Mesmo assim, freqüentemente ainda aparecem invejas mortais com respeito ao dinheiro, à influência, à ofensa ou o “manto” e o “bezerro cevado” dados a outras pessoas. (Ver Lucas 15:22–23.)

A verdadeira posse acontece quando sabemos quem somos e a Quem pertencemos! Lembram-se da letra de uma famosa música de Um Violinista no Telhado, que falava a respeito de Anatevka? Ali, “todos sabiam quem ele era e o que Deus esperava que ele fizesse”. (Joseph Stein, Um Violinista no Telhado, 1964, p. 3; grifo do autor) Poderia também ser acrescentado: “E quem Deus espera que ele seja”.

Sim, somos livres para escolher os privilégios mortais transitórios. No entanto, está para vir o grande momento em que todo joelho se dobrará e toda língua confessará que Jesus é o Cristo! (Mosias 27:31; D&C 88:104) As galerias e os tronos mortais estarão, então, vazios. Até o grande e espaçoso edifício cairá, e quão grande será a sua queda! (Ver 1 Néfi 8:26–28.) Nessa ocasião, até aqueles que viveram sem Deus no mundo também confessarão que Deus é Deus! (Ver Mosias 27:31.) Enquanto isso, Seu caráter e atributos devem inspirar nossa adoração e incentivar-nos a imitá-los.
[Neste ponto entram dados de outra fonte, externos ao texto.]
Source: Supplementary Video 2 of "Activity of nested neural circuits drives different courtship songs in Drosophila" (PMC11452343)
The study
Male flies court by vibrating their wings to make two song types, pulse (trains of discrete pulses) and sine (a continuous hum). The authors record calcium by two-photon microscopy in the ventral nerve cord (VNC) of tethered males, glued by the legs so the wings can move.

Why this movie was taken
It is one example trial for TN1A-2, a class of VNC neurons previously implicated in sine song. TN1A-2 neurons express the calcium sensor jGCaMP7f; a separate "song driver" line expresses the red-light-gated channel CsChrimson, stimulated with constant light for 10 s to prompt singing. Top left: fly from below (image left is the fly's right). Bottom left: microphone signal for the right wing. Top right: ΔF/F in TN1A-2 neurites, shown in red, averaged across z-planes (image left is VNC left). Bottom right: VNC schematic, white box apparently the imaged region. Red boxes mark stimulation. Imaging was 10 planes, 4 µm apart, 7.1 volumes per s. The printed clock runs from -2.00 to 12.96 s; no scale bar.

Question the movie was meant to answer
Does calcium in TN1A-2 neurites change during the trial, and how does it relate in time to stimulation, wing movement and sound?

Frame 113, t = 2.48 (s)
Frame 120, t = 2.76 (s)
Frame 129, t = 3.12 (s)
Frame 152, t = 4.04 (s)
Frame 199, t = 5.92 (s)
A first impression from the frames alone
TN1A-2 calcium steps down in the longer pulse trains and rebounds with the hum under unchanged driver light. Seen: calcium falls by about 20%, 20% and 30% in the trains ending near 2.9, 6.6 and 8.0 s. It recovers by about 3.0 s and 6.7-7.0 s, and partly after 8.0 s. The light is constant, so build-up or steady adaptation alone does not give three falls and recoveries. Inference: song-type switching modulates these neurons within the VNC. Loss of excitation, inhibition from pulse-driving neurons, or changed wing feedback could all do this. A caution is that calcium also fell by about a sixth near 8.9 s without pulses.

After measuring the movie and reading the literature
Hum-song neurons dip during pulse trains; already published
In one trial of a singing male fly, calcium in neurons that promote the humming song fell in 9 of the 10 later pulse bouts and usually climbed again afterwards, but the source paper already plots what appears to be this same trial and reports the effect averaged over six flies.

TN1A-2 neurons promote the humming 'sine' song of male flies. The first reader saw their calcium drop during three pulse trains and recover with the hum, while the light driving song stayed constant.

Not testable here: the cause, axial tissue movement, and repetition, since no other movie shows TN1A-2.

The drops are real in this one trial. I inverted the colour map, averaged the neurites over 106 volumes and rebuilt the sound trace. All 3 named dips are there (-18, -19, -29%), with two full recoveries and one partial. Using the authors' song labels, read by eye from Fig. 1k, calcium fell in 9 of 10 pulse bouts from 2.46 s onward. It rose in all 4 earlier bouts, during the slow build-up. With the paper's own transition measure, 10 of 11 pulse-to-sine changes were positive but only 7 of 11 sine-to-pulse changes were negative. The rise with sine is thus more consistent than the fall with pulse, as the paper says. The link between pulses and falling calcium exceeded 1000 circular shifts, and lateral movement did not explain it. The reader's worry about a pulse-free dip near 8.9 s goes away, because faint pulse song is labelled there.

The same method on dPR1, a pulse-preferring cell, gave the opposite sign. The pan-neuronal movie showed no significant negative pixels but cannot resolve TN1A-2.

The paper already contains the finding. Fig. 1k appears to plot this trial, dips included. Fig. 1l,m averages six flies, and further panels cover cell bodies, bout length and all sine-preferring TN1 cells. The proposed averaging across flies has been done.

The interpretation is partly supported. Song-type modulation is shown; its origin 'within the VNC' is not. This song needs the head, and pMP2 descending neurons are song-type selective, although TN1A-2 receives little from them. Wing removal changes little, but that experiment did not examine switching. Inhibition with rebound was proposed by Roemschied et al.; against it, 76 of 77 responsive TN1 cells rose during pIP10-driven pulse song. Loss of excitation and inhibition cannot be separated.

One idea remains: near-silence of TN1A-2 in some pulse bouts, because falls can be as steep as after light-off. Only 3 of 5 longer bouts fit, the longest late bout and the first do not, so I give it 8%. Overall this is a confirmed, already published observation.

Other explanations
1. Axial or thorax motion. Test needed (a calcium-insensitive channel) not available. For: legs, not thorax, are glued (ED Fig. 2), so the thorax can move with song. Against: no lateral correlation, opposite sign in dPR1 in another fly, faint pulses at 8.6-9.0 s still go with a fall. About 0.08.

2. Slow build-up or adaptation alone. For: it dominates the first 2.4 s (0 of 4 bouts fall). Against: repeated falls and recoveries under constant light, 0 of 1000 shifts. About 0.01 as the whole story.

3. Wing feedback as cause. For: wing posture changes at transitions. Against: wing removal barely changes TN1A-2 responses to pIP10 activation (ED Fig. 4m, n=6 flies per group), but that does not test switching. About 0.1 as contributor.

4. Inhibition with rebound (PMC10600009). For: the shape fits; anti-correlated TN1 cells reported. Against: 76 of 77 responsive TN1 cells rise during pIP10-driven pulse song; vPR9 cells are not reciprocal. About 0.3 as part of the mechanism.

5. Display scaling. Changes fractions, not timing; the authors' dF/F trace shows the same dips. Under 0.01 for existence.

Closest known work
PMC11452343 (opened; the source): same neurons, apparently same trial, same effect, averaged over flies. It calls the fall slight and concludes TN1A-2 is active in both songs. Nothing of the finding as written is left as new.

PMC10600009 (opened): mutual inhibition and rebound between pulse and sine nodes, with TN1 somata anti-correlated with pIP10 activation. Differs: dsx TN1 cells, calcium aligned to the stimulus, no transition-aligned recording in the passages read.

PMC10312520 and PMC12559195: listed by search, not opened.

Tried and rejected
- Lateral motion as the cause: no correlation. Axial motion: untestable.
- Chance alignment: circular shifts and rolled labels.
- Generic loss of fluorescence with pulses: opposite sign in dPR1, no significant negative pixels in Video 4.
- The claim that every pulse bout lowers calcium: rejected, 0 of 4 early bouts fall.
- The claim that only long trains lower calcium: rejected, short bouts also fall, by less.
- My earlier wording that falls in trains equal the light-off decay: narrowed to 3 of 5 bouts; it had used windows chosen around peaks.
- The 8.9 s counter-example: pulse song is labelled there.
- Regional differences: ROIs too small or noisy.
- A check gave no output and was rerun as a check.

Não é maravilhoso, irmãos e irmãs, que Deus, que conhece todas as coisas, despenda Seu tempo ouvindo nossas orações? Comparado a esse fato de proporções cósmicas, o que o mundo tem realmente a nos oferecer? Uma salva de palmas, um fugaz momento de adulação ou um olhar de aprovação de um César morto?

Que o Senhor nos abençoe para vermos as coisas como realmente são e como realmente serão (ver Jacó 4:13; D&C 93:24). Glorifiquemos, honremos e louvemos a Deus, que é o que faço neste instante, no santo nome de Jesus Cristo. Amém.